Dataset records
──────────

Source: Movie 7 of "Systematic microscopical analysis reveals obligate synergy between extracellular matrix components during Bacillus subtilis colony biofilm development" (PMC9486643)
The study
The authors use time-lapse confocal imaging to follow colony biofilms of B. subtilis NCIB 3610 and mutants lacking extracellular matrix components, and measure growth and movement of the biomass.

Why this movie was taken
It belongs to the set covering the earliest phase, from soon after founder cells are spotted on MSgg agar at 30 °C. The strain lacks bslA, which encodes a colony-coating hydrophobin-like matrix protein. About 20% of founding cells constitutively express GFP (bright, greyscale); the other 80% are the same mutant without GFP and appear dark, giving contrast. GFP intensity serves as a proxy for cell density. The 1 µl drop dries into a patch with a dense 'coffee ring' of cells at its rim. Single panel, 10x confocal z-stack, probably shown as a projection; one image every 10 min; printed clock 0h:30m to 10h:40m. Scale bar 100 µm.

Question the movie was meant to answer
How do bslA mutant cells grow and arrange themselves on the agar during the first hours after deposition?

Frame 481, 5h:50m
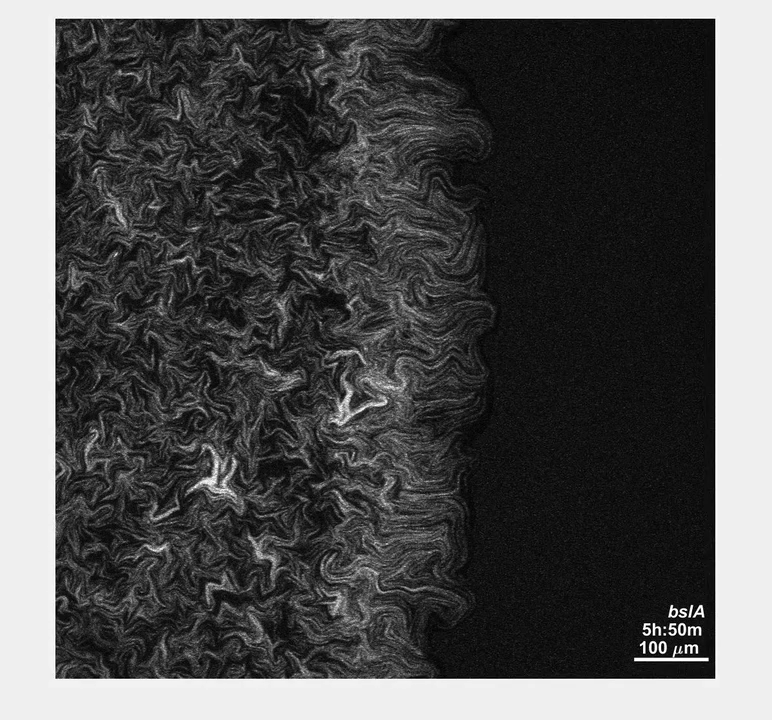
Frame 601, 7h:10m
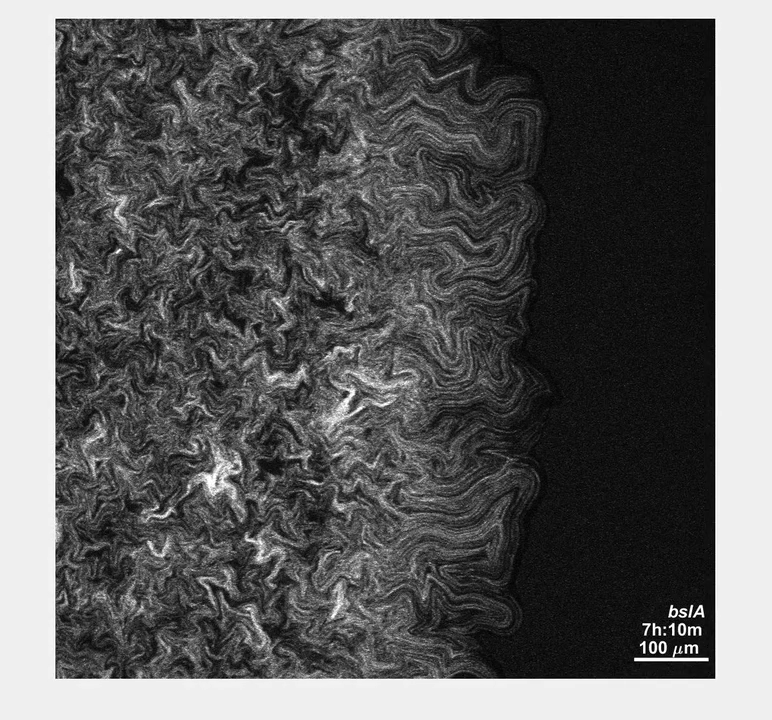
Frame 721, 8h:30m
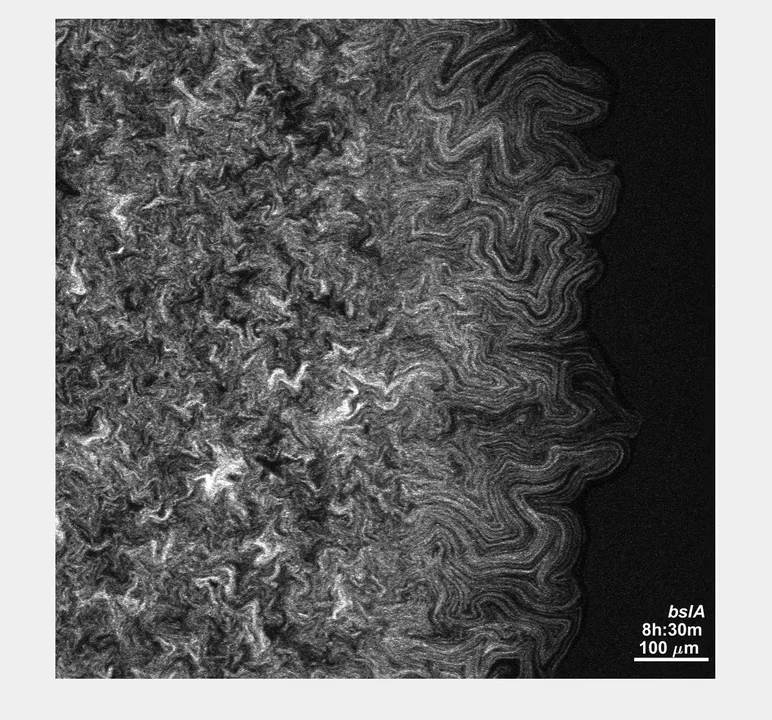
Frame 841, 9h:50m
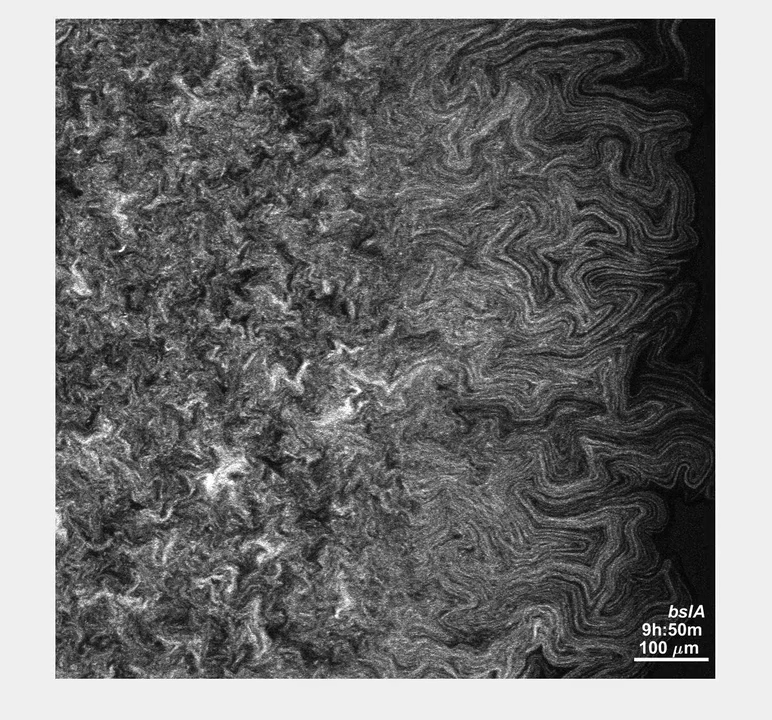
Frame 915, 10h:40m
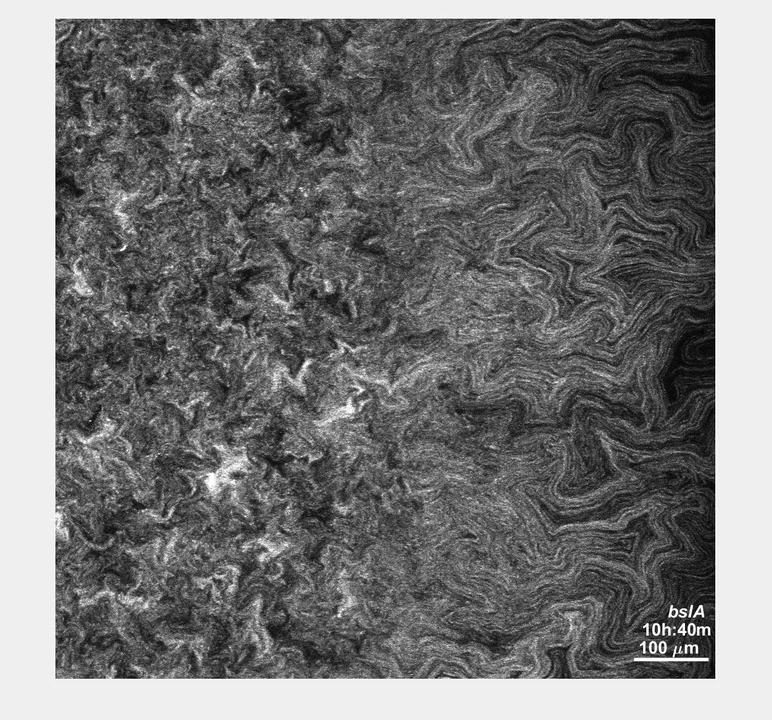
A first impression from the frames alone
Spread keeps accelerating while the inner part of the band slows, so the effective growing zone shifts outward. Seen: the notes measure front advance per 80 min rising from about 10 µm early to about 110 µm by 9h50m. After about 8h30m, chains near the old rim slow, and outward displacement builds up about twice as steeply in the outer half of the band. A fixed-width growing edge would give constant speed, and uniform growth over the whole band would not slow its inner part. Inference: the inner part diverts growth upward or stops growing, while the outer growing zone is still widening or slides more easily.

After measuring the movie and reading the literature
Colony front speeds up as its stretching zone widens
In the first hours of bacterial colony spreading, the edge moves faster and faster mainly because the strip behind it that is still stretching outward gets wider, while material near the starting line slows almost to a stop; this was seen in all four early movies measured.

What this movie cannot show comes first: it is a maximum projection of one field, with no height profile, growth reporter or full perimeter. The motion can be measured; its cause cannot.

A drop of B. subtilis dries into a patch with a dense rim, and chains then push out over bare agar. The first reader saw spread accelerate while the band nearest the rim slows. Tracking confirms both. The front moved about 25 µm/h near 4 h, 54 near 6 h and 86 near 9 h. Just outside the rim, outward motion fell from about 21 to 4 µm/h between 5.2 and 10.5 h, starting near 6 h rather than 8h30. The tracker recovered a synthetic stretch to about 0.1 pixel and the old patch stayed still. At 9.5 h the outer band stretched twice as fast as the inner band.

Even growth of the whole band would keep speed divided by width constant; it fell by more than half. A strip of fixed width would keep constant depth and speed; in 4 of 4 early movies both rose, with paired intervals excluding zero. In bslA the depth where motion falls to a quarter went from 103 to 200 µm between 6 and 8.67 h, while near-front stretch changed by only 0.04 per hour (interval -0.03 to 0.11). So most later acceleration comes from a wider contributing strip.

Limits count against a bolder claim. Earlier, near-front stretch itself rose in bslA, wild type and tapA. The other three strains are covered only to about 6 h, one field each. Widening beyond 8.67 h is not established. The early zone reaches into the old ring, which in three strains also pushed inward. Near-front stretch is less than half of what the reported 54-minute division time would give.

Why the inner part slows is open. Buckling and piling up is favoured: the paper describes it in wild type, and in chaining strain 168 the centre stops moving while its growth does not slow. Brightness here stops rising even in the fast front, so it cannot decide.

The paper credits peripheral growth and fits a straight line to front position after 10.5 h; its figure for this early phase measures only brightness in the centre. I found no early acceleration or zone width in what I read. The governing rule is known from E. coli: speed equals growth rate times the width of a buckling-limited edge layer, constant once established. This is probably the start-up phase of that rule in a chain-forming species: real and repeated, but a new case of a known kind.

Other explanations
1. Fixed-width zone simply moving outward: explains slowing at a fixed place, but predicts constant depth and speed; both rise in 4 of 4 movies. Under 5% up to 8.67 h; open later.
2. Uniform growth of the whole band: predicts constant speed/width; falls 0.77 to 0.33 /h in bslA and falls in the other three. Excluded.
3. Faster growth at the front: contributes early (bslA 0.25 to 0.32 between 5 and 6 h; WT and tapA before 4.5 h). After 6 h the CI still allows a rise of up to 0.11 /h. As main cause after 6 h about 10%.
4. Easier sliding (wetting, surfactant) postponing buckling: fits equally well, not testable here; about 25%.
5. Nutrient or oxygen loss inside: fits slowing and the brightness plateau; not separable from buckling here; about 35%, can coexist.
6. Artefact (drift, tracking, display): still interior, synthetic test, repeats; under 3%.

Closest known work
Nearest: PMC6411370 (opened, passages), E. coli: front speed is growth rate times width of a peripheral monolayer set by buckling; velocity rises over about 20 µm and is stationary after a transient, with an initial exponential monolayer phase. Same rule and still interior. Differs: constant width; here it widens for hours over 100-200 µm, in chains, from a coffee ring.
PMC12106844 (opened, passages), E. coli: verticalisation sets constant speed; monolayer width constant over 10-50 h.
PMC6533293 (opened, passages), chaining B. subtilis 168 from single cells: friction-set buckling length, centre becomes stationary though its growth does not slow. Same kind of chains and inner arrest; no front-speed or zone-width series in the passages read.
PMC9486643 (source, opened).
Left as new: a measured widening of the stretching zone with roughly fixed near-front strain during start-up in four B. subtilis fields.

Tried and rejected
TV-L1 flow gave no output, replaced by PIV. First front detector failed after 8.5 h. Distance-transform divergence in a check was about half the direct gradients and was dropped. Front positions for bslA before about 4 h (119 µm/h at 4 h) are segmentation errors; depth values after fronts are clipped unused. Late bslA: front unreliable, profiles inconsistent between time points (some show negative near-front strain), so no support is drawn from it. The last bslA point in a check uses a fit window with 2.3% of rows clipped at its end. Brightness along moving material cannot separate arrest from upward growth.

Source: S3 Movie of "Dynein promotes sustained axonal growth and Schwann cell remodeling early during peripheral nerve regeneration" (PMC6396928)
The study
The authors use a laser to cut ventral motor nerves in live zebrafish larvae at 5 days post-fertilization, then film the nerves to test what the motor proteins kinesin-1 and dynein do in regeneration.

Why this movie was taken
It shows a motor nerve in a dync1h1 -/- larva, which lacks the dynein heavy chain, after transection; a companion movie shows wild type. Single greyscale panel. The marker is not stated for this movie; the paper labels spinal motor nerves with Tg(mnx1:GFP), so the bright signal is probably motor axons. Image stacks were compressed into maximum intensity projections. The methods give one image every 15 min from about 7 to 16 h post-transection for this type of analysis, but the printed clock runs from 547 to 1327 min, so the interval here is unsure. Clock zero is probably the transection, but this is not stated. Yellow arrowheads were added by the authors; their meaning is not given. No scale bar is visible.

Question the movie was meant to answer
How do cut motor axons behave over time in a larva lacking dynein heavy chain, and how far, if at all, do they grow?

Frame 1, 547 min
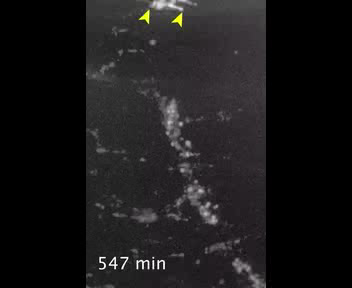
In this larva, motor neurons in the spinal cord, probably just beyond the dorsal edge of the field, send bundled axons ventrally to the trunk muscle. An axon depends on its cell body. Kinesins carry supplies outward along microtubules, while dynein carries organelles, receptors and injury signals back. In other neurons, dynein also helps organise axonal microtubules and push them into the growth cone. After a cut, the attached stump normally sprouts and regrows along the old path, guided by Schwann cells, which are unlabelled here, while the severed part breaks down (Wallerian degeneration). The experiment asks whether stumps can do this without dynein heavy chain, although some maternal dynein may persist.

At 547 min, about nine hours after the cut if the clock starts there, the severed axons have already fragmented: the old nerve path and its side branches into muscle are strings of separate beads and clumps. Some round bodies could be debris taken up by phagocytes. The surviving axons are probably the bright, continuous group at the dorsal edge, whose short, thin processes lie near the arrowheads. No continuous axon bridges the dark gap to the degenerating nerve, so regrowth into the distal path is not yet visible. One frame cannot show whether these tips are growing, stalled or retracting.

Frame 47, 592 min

──────────

_EXERCISE DETAILS_
Write every line above again exactly, but leave the pictures out.

_ANSWER TO THIS EXERCISE_
Source: Movie 7 of "Systematic microscopical analysis reveals obligate synergy between extracellular matrix components during Bacillus subtilis colony biofilm development" (PMC9486643)
The study
The authors use time-lapse confocal imaging to follow colony biofilms of B. subtilis NCIB 3610 and mutants lacking extracellular matrix components, and measure growth and movement of the biomass.

Why this movie was taken
It belongs to the set covering the earliest phase, from soon after founder cells are spotted on MSgg agar at 30 °C. The strain lacks bslA, which encodes a colony-coating hydrophobin-like matrix protein. About 20% of founding cells constitutively express GFP (bright, greyscale); the other 80% are the same mutant without GFP and appear dark, giving contrast. GFP intensity serves as a proxy for cell density. The 1 µl drop dries into a patch with a dense 'coffee ring' of cells at its rim. Single panel, 10x confocal z-stack, probably shown as a projection; one image every 10 min; printed clock 0h:30m to 10h:40m. Scale bar 100 µm.

Question the movie was meant to answer
How do bslA mutant cells grow and arrange themselves on the agar during the first hours after deposition?

Frame 481, 5h:50m
Frame 601, 7h:10m
Frame 721, 8h:30m
Frame 841, 9h:50m
Frame 915, 10h:40m
A first impression from the frames alone
Spread keeps accelerating while the inner part of the band slows, so the effective growing zone shifts outward. Seen: the notes measure front advance per 80 min rising from about 10 µm early to about 110 µm by 9h50m. After about 8h30m, chains near the old rim slow, and outward displacement builds up about twice as steeply in the outer half of the band. A fixed-width growing edge would give constant speed, and uniform growth over the whole band would not slow its inner part. Inference: the inner part diverts growth upward or stops growing, while the outer growing zone is still widening or slides more easily.

After measuring the movie and reading the literature
Colony front speeds up as its stretching zone widens
In the first hours of bacterial colony spreading, the edge moves faster and faster mainly because the strip behind it that is still stretching outward gets wider, while material near the starting line slows almost to a stop; this was seen in all four early movies measured.

What this movie cannot show comes first: it is a maximum projection of one field, with no height profile, growth reporter or full perimeter. The motion can be measured; its cause cannot.

A drop of B. subtilis dries into a patch with a dense rim, and chains then push out over bare agar. The first reader saw spread accelerate while the band nearest the rim slows. Tracking confirms both. The front moved about 25 µm/h near 4 h, 54 near 6 h and 86 near 9 h. Just outside the rim, outward motion fell from about 21 to 4 µm/h between 5.2 and 10.5 h, starting near 6 h rather than 8h30. The tracker recovered a synthetic stretch to about 0.1 pixel and the old patch stayed still. At 9.5 h the outer band stretched twice as fast as the inner band.

Even growth of the whole band would keep speed divided by width constant; it fell by more than half. A strip of fixed width would keep constant depth and speed; in 4 of 4 early movies both rose, with paired intervals excluding zero. In bslA the depth where motion falls to a quarter went from 103 to 200 µm between 6 and 8.67 h, while near-front stretch changed by only 0.04 per hour (interval -0.03 to 0.11). So most later acceleration comes from a wider contributing strip.

Limits count against a bolder claim. Earlier, near-front stretch itself rose in bslA, wild type and tapA. The other three strains are covered only to about 6 h, one field each. Widening beyond 8.67 h is not established. The early zone reaches into the old ring, which in three strains also pushed inward. Near-front stretch is less than half of what the reported 54-minute division time would give.

Why the inner part slows is open. Buckling and piling up is favoured: the paper describes it in wild type, and in chaining strain 168 the centre stops moving while its growth does not slow. Brightness here stops rising even in the fast front, so it cannot decide.

The paper credits peripheral growth and fits a straight line to front position after 10.5 h; its figure for this early phase measures only brightness in the centre. I found no early acceleration or zone width in what I read. The governing rule is known from E. coli: speed equals growth rate times the width of a buckling-limited edge layer, constant once established. This is probably the start-up phase of that rule in a chain-forming species: real and repeated, but a new case of a known kind.

Other explanations
1. Fixed-width zone simply moving outward: explains slowing at a fixed place, but predicts constant depth and speed; both rise in 4 of 4 movies. Under 5% up to 8.67 h; open later.
2. Uniform growth of the whole band: predicts constant speed/width; falls 0.77 to 0.33 /h in bslA and falls in the other three. Excluded.
3. Faster growth at the front: contributes early (bslA 0.25 to 0.32 between 5 and 6 h; WT and tapA before 4.5 h). After 6 h the CI still allows a rise of up to 0.11 /h. As main cause after 6 h about 10%.
4. Easier sliding (wetting, surfactant) postponing buckling: fits equally well, not testable here; about 25%.
5. Nutrient or oxygen loss inside: fits slowing and the brightness plateau; not separable from buckling here; about 35%, can coexist.
6. Artefact (drift, tracking, display): still interior, synthetic test, repeats; under 3%.

Closest known work
Nearest: PMC6411370 (opened, passages), E. coli: front speed is growth rate times width of a peripheral monolayer set by buckling; velocity rises over about 20 µm and is stationary after a transient, with an initial exponential monolayer phase. Same rule and still interior. Differs: constant width; here it widens for hours over 100-200 µm, in chains, from a coffee ring.
PMC12106844 (opened, passages), E. coli: verticalisation sets constant speed; monolayer width constant over 10-50 h.
PMC6533293 (opened, passages), chaining B. subtilis 168 from single cells: friction-set buckling length, centre becomes stationary though its growth does not slow. Same kind of chains and inner arrest; no front-speed or zone-width series in the passages read.
PMC9486643 (source, opened).
Left as new: a measured widening of the stretching zone with roughly fixed near-front strain during start-up in four B. subtilis fields.

Tried and rejected
TV-L1 flow gave no output, replaced by PIV. First front detector failed after 8.5 h. Distance-transform divergence in a check was about half the direct gradients and was dropped. Front positions for bslA before about 4 h (119 µm/h at 4 h) are segmentation errors; depth values after fronts are clipped unused. Late bslA: front unreliable, profiles inconsistent between time points (some show negative near-front strain), so no support is drawn from it. The last bslA point in a check uses a fit window with 2.3% of rows clipped at its end. Brightness along moving material cannot separate arrest from upward growth.

Source: S3 Movie of "Dynein promotes sustained axonal growth and Schwann cell remodeling early during peripheral nerve regeneration" (PMC6396928)
The study
The authors use a laser to cut ventral motor nerves in live zebrafish larvae at 5 days post-fertilization, then film the nerves to test what the motor proteins kinesin-1 and dynein do in regeneration.

Why this movie was taken
It shows a motor nerve in a dync1h1 -/- larva, which lacks the dynein heavy chain, after transection; a companion movie shows wild type. Single greyscale panel. The marker is not stated for this movie; the paper labels spinal motor nerves with Tg(mnx1:GFP), so the bright signal is probably motor axons. Image stacks were compressed into maximum intensity projections. The methods give one image every 15 min from about 7 to 16 h post-transection for this type of analysis, but the printed clock runs from 547 to 1327 min, so the interval here is unsure. Clock zero is probably the transection, but this is not stated. Yellow arrowheads were added by the authors; their meaning is not given. No scale bar is visible.

Question the movie was meant to answer
How do cut motor axons behave over time in a larva lacking dynein heavy chain, and how far, if at all, do they grow?

Frame 1, 547 min
In this larva, motor neurons in the spinal cord, probably just beyond the dorsal edge of the field, send bundled axons ventrally to the trunk muscle. An axon depends on its cell body. Kinesins carry supplies outward along microtubules, while dynein carries organelles, receptors and injury signals back. In other neurons, dynein also helps organise axonal microtubules and push them into the growth cone. After a cut, the attached stump normally sprouts and regrows along the old path, guided by Schwann cells, which are unlabelled here, while the severed part breaks down (Wallerian degeneration). The experiment asks whether stumps can do this without dynein heavy chain, although some maternal dynein may persist.

At 547 min, about nine hours after the cut if the clock starts there, the severed axons have already fragmented: the old nerve path and its side branches into muscle are strings of separate beads and clumps. Some round bodies could be debris taken up by phagocytes. The surviving axons are probably the bright, continuous group at the dorsal edge, whose short, thin processes lie near the arrowheads. No continuous axon bridges the dark gap to the degenerating nerve, so regrowth into the distal path is not yet visible. One frame cannot show whether these tips are growing, stalled or retracting.

Frame 47, 592 min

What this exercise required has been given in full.